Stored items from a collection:
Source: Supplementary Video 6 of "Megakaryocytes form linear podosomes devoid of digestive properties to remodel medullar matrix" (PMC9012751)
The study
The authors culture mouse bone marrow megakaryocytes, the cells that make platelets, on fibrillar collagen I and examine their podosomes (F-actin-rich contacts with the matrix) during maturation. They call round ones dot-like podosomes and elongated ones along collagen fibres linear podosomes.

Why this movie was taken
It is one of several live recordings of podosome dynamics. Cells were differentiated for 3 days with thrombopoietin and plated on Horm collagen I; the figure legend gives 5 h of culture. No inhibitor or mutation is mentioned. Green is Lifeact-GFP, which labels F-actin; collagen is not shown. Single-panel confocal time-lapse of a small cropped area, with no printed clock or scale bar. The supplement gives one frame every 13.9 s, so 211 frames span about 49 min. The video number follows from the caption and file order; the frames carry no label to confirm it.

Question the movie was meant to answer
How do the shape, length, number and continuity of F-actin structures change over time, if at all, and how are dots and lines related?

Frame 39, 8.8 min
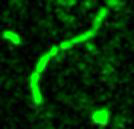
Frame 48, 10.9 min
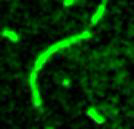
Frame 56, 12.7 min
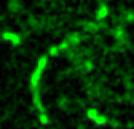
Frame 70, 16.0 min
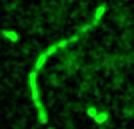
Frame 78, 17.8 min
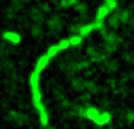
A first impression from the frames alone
The first break at 8.8 min falls at boundaries that last to the end, even after a seamless repair. In the frames, the main gap and the lower notch at 8.8 min lie, once the drift of the outer rod is allowed for, at nearly the places where the line is pinched at 13.9, 22.2, 38.0 and 43.1 min. Between these times, at 10.9 min, the band looks smooth and unbroken. The notes date this site memory only from 12 min. The slight narrowing near one end in frame 1 may already sit at the mid-line notch, though this is tentative. Inference: the smooth band may already be a row of discrete cores with fixed borders that filling and saturation hide, or the collagen or adhesions may carry a pattern that outlasts the actin. If so, 'linear' and 'dotted' are two filling states of one scaffold.

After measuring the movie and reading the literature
Podosome lines can split repeatedly at same places
In one recording an actin line on collagen kept two early breakpoints for most of its life, and in a second recording one breakpoint opened five times at nearly the same place, but what marks such places was not visible and a third recording gave a mixed result.

Two tests this claim needs are missing. The line was not registered on an independent landmark, and no unsaturated actin, collagen or adhesion signal exists in this movie. The cause is therefore untested.

A megakaryocyte on collagen holds an actin line for about eight minutes, then the line begins to break into beads. Do the first breaks mark places that matter later? For the two gaps named, yes: 2 of 2. In the straightened line the main gap starts at 64 px and the lower notch at 97 px, and both can be followed to about frame 200, shifting by 3-4 px with a general drift. The main gap is missing in a few late frames and in the last one. Five late boundaries are steady, each seen in at least 96% of frames after frame 56.

The wider claim is weaker. Several dips of the first break move or vanish, and its profile matches the late one poorly (r 0.18-0.33) until about frames 51-55. The repair at 10.9 min is not shown to be seamless: the notch never closes, and the main gap fills only to near saturation.

In the early smooth band the core is saturated. Its flanks dip reproducibly near 3 of 5 later boundaries, but not consistently at the first gap, and two null tests disagree (p about 0.02; 0.06-0.27). This is suggestive only.

Of three other line movies, one clearly agrees. In Video 3 one seam opens five times within about 5 px, with saturated band between openings; its second seam recurs until frame 149, and one gap at frame 60 falls elsewhere. Video 5 is mixed: two sites persist, one seam closes without clearly reopening and a new break appears. Video 4 is too short.

The best reading is that, in these two lines, something outlasts visible actin continuity. It may be residual thin seams, adhesions or the fibre itself. A hidden row of discrete cores is disfavoured by the paper's super-resolution images and text, though not excluded for living lines. Ordinary spacing explains the distance between gaps but not their repeated position.

The paper reports fusion and fission and shows this movie up to 15 min; I found no mention of recurrence. Several figures not showing this experiment, and Supplementary Fig S8c, were not viewed. Podosome site memory is already a published idea through MT1-MMP islets, a paper I could not open. What remains new is modest: repeated splitting at the same places within two megakaryocyte lines.

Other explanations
1) Matrix pattern, such as fibre kinks or crossings (about 0.3; untested, no collagen channel). For: zigzag fibres with green dots in Video 8 (by eye, not measured). Against: nothing measured.
2) Ordinary podosome spacing with each break placed independently (about 0.1). For: spacing is in the published range; first-break profile fits the late one poorly. Against: positions repeat within about 2-5 px.
3) Imaging artefact: saturation, focus, compression, path bias (about 0.05 for late gaps, more for early dips). For: heavy saturation and whole-line dimming. Against: dimming is global, gaps local; synthetic tube is flat.
4) True fusion, then fresh fission at a weak point re-made by bend or tension (about 0.1): not excluded while the band is saturated; bends were not tested against gap positions.

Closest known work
Nearest opened: PMC9012751 (source; passages and figures): same dot/line interconversion; what is left as new is only the recurrence of gaps at the same places. PMC12364889 (2025 megakaryocyte review, passages opened): repeats alignment and fusion; no recurrence found. PMC1779809 (passages opened): osteoclast sealing zone as a continuous band of podosome-related units; fixed cells, no recurrence examined.
Nearest in idea, NOT opened: PMC4828691, 'Metalloproteinase MT1-MMP islets act as memory devices for podosome reemergence', not in the open collection, known by title in PMC8130409's reference list. Same: podosome site memory. Differs: there MT1-MMP; the source titles Fig S7 'MT1-MMP is not part of MK linear podosomes', not tested at these sites.
PMC3258174 (linear invadosomes on collagen I): not openable. Abstracts only: PMC4179490 (long-lived beta2 integrins in podosome clusters), PMC10202956 and PMC5802837 (podosome oscillation).

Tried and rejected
All boundaries fixed at 8.8 min: rejected, whole-profile r 0.18-0.33. Core intensity in frames 13-36: uninformative, saturated. Early dips as path artefact: synthetic uniform tube is flat, though its correlation with the late pattern reaches 0.38-0.41 in frames 25-36, close to the real 0.38-0.51, so correlation alone is weak evidence there. Early prediction of all gaps: fails at 37 and 64; nulls disagree. First-break comb test frames 38-41 p = 0.066; 38-46 p = 0.019. Camera-fixed pattern: unlikely, gaps stay on a line that drifts about 4 px. Video 3 distance to rod end (26.0 +/- 4.6, then 29.5-32.5 px) is poor registration because the end moves.

▶ [Problem description]:
Throughout the records above, find the lines in which the word "number" appears and return them.

▶ [Answer]:
It is one of several live recordings of podosome dynamics. Cells were differentiated for 3 days with thrombopoietin and plated on Horm collagen I; the figure legend gives 5 h of culture. No inhibitor or mutation is mentioned. Green is Lifeact-GFP, which labels F-actin; collagen is not shown. Single-panel confocal time-lapse of a small cropped area, with no printed clock or scale bar. The supplement gives one frame every 13.9 s, so 211 frames span about 49 min. The video number follows from the caption and file order; the frames carry no label to confirm it.
How do the shape, length, number and continuity of F-actin structures change over time, if at all, and how are dots and lines related?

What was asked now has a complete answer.